China's tech and internet giants are facing further tightening of regulations affecting the wide range of business sectors they operate in.
The State Administration for Market Regulation and Ministry of Commerce met representatives from Alibaba Group, Tencent Holdings, JD.Com, Meituan, Pinduoduo and Didi Chuxin, asking these leading e-commerce platforms to comply with nine rules within the community group buying market.
This came after China's State Taxation Administration in early November met with 27 Chinese internet companies including Alibaba, Tencent, JD.com and Meituan to discuss ways to "ensure the healthy growth of the digital economy" and last week SAMR fined Alibaba and Tencent $76,500 each for violating the Anti-monopoly Law.
The nine rules said that behaviors such as low price dumping, price collusion or price gouging, conducting price discrimination based on big data or other technologies, illegally collecting users' information and any kind of monopolistic deals or unfair competitions are prohibited, according to the administration.

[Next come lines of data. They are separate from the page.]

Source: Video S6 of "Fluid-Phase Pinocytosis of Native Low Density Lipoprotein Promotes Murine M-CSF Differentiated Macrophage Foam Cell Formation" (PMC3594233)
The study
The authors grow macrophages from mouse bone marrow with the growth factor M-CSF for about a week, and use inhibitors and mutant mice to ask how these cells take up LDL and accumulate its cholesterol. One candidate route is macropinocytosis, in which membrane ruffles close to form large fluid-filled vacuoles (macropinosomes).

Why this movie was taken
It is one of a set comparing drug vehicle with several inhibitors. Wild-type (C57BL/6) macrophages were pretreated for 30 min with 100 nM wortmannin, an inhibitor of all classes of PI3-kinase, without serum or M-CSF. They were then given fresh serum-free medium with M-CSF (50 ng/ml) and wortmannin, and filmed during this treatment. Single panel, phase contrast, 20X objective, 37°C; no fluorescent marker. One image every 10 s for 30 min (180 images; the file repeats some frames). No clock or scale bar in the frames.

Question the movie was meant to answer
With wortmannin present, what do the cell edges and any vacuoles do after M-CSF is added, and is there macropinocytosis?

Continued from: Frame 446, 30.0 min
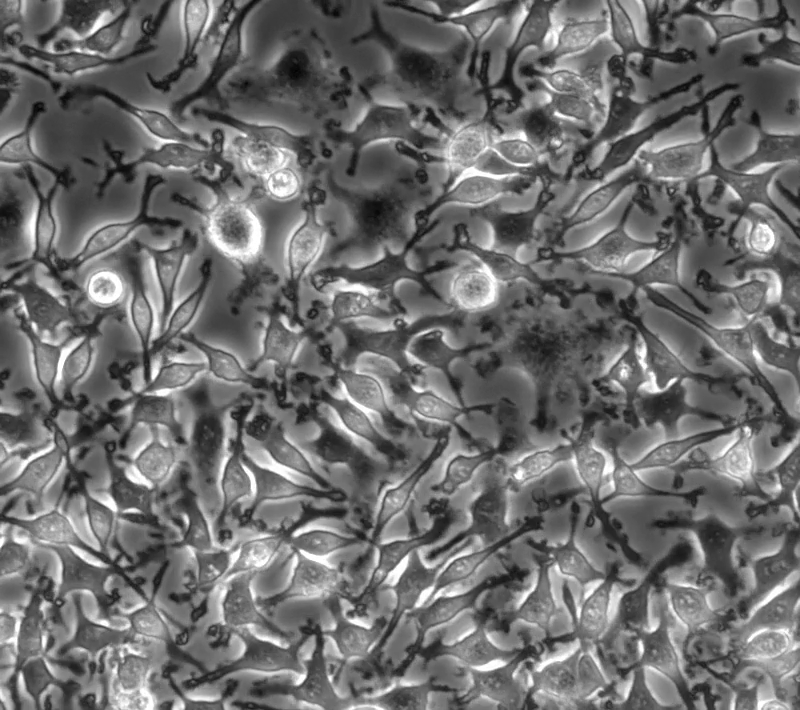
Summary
M-CSF, acting through CSF1R, normally drives actin-rich ruffles in macrophages, and some of these curl into cups and seal as macropinosomes. In other work, class I PI3-kinase supports closure and Vps34 supports vacuole maturation. Here, with wortmannin present, the macrophages ruffled from the first minutes to 30.0 min, mostly at process tips and margins, with individual folds turning over in about half a minute to a few minutes. Many curled into pale-centred loops, and most of these collapsed where they formed: a ring present at 21.7 min was gone ten seconds later. A few did better. A cup at one process tip (10.3 min) became a crisp round vacuole by 12.1-12.5 min, moved about three diameters toward the cell body by 14.7 min, and lasted to about 20 min. A handful of smaller round spots persisted for a few minutes in other cells, and one cell held a vacuole from the first image. Meanwhile single cells contracted, rounded, re-spread and, beside the gap, migrated, so motility and adhesion remained adjustable. The system therefore kept protruding membrane but retained fluid only rarely, probably because most cups failed to close or new vacuoles were lost early.

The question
Largely answered. Cell edges ruffle throughout, and macropinocytosis is strongly reduced but not absent: cells never fill with vacuoles (compare 0.0, 9.6, 17.7, 23.9 and 30.0 min), and only a handful of small durable ones appear. The companion vehicle movie shows what is missing. There, dozens of round, bright vacuoles are visible at any time, from the first image, while its edges change from image to image about as much as here; with cytochalasin D that change is less than half as large. The lack of vacuoles can therefore be linked to wortmannin, with the caution that the fields differ in cell density and shape. The ring lost just after 21.7 min is the best single evidence for failure at or near closure, and resembles macrophages given LY294002, in which fully rounded cups collapse back to the surface (PMC8355319). The movie cannot exclude small vesicles carrying LDL, because phase contrast shows neither sealing nor cargo. It has no pre-M-CSF baseline, so it cannot credit the ruffling to M-CSF, and wortmannin cannot separate the PI3-kinase classes.

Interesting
1. A few vacuoles form despite wortmannin. Residual PI3-kinase activity, decay of the drug or a PI3-kinase-independent route could explain them. The best vacuole, from 10.3 to about 20 min, is clear; the cause is a guess. Image a PIP3 biosensor with fluid-phase dextran and re-dose wortmannin.

2. Ruffles concentrate at process tips while shafts stay quiet. Local Rac activation may persist without PI3-kinase products, perhaps through Src-family kinases or phospholipase C. The pattern is clear, the mechanism a guess. Image Rac and PIP3 biosensors together, with and without M-CSF.

3. Single cells round and re-spread out of step. One elongated cell is compact at 17.7 and 23.9 min and broader again by 30.0, suggesting changing contractility. A polygonal cell that rounded by 25.1 min stays round, so mitosis or detachment is also possible. I am confident of the shape changes, not their cause. Test with Rho-kinase inhibition, a DNA dye and longer filming.

4. A few very flat, phase-dark cells stay spread throughout among the spindle cells. They could be a distinct activation or adhesion state, or multinucleated cells. Their persistence is clear, their identity unknown. Stain nuclei and macrophage markers, and compare dextran and LDL uptake per cell.

Benefiting from the COVID-19, community group buying has gained increasing popularity among domestic consumers, particularly in the so-called sinking markets, towns and lower-tier cities where there is less market penetration than in the first-tier cities of Guangzhou, Shenzhen, Beijing and Shanghai.
In this business approach, an e-commerce platform recruits a community leader who uses social media such as WeChat to post product links for a group of residents living in the same compound. The community leader coordinates orders of groceries and daily essentials, which are usually at lower price than supermarkets, and is responsible for the pickup when the combined order is delivered in bulk to one location next day.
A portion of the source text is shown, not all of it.